Give me the number that makes a CFO sit up.
A billion and a half dollars a year in value, Kate, plus another quarter-billion in fraud savings. Generating an investment-banking pitch deck dropped from hours to around thirty seconds. Staff report saving three to six hours a week. And McKinsey thinks agentic AI could add two to three hundred billion a year across global banking. This isn't a pilot. It's infrastructure.
And this is aimed at exactly the kind of work people thought was safe. The thinking jobs.
That's the part worth sitting with, Kate. This is automation pointed at judgment-shaped work — credit memos, comparing filings, summarizing earnings calls. The bread and butter of analysts and associates, the people who used to spend three years learning the trade by grinding through it. JPMorgan's leadership is openly discussing shifting the ratio of junior to senior bankers. The near-term outcome probably isn't mass layoffs — it's fewer entry rungs, and more humans supervising machine output.
Which is a quieter kind of disruption, but maybe a deeper one.
Much deeper, Kate. You don't notice a hiring freeze the way you notice a layoff. But the bottom of the career ladder is where the next generation of senior people comes from. Saw the same dynamic before; the bill comes due years later.
One more, Marcus, and it's a talent story we flagged Saturday — but there's a new detail. John Jumper, the Nobel laureate, leaving DeepMind for Anthropic.
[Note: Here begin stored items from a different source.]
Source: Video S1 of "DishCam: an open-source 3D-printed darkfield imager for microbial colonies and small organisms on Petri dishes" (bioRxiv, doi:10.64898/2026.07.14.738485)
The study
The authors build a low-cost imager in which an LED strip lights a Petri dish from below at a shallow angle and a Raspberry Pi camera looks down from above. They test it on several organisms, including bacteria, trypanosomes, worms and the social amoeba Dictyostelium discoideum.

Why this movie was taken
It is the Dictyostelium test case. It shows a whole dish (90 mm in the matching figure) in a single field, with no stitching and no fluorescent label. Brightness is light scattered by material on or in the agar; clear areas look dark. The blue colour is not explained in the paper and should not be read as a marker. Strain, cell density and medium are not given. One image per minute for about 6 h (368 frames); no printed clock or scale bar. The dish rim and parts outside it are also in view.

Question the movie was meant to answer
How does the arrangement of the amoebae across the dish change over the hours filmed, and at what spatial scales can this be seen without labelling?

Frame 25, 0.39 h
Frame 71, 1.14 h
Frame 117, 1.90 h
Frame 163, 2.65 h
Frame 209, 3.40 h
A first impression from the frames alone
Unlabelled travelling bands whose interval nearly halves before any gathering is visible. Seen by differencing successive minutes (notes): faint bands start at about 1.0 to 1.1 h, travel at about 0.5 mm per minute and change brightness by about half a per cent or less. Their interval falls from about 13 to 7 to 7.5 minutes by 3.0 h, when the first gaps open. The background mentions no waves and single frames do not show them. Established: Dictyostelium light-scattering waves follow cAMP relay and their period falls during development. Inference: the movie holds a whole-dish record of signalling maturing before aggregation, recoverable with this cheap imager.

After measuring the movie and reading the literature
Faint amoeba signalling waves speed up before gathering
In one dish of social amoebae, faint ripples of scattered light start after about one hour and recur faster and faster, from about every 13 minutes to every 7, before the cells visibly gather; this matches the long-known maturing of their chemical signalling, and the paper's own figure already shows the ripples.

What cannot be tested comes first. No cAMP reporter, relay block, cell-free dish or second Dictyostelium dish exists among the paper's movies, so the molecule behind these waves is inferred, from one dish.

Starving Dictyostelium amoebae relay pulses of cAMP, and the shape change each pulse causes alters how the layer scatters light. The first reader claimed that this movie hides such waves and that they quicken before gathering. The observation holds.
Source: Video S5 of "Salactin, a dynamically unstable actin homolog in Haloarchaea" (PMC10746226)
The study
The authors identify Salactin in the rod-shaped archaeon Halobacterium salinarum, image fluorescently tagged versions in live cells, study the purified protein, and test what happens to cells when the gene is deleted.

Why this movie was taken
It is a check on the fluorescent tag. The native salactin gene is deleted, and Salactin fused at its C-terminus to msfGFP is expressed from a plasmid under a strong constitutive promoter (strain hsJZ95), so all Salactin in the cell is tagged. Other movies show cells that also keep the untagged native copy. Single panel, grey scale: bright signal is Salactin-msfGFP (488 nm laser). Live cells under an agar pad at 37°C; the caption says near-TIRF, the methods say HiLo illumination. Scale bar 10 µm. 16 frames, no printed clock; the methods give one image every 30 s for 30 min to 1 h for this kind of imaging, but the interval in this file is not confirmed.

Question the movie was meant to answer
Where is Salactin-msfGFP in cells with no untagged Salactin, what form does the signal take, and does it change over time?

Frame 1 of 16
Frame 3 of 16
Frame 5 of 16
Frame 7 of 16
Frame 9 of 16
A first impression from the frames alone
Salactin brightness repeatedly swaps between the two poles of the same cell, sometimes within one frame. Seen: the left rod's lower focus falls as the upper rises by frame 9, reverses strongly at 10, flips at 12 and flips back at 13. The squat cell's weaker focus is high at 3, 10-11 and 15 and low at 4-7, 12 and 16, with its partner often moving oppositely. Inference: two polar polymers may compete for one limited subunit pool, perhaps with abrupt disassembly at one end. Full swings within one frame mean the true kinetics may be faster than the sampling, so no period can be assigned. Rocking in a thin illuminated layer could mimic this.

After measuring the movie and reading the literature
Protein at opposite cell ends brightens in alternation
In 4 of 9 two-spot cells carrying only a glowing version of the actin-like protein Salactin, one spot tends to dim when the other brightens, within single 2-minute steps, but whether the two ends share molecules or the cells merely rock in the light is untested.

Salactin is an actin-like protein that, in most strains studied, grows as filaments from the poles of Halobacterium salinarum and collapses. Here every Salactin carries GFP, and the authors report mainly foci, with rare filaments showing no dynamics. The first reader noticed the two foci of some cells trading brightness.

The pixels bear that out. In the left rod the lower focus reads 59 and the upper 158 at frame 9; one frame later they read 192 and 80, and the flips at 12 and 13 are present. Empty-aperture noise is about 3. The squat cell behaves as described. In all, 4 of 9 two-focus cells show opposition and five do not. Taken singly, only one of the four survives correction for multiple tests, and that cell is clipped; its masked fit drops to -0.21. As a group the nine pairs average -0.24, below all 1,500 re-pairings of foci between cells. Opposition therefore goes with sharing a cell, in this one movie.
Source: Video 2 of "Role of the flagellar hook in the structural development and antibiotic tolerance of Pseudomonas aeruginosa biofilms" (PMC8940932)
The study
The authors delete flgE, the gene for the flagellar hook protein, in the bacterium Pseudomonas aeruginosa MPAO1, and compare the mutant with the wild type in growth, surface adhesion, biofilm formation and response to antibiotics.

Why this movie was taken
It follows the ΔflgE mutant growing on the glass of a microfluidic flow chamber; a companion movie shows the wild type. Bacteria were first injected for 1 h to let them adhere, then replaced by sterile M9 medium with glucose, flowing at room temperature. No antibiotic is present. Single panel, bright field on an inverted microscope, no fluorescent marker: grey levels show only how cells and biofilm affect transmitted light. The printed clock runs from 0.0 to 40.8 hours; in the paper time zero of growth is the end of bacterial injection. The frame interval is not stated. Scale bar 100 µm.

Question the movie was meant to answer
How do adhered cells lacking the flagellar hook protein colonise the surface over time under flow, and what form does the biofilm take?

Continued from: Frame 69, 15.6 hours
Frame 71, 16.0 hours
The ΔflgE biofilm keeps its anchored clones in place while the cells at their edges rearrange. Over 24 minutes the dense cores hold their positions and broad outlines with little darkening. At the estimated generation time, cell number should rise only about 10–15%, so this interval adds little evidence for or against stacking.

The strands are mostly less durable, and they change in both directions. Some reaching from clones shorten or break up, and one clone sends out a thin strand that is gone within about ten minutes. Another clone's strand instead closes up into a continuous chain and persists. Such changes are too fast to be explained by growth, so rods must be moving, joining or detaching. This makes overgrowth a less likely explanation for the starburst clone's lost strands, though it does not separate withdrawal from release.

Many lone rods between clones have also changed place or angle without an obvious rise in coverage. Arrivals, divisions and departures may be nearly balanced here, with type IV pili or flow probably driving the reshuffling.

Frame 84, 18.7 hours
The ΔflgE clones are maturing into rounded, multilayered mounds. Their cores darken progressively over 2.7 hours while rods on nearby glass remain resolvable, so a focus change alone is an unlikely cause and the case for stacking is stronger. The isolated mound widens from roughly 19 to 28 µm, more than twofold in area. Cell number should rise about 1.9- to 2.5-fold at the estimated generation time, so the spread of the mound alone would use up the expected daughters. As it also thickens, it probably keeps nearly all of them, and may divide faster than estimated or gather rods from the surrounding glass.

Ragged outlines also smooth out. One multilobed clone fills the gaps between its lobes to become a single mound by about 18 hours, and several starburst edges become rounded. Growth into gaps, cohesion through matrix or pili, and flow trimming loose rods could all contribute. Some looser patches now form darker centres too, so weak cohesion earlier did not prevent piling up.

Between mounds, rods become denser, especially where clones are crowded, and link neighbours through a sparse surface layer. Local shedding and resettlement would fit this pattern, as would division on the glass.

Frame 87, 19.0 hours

Right, we covered the headline, Kate — co-creator of AlphaFold, shared the 2024 Chemistry Nobel with Demis Hassabis, two hundred million protein structures predicted. What's new is the why. Bloomberg now reports that before he left, Alphabet had reassigned Jumper to coding tools the company was struggling to commercialize. So you take one of the most decorated scientists in AI, the man who reshaped biology, and you move him onto a product line that isn't working.
So this wasn't just a better offer. It was a push.
It reads like both, Kate. And it lands days after transformer co-inventor Noam Shazeer left DeepMind for OpenAI — a man Google paid around two-point-seven billion dollars to rehire in 2024. Google still has the deepest bench in the field, but its research crown jewel keeps losing its brightest stars to the two labs nipping at its heels. And Anthropic landing a Nobel laureate famous for science-AI is a flag planted in the ground: they intend to push past chatbots into actual discovery.
One to watch tomorrow, Marcus.
Anthropic's next flagship, Kate. Two well-followed leakers report movement — Andrew Curran says a new, more capable version of Mythos has emerged from training, and the slug "claude-sonnet-5" reportedly surfaced on a partner API. Treat it as unconfirmed; Anthropic hasn't said a word. But it's worth watching precisely because of the moment. A quiet, possibly internal-only successor, arriving the same fortnight the government forced the last two offline, would be almost impossible to read from the outside.
Agree or counter?
Agree it's the one to watch — though I'd keep one eye on the forty-two state attorneys general who just opened an investigation into OpenAI, with subpoenas already flying, right before an expected IPO. Either could break tomorrow.
That's your AI in 15 for today. See you tomorrow.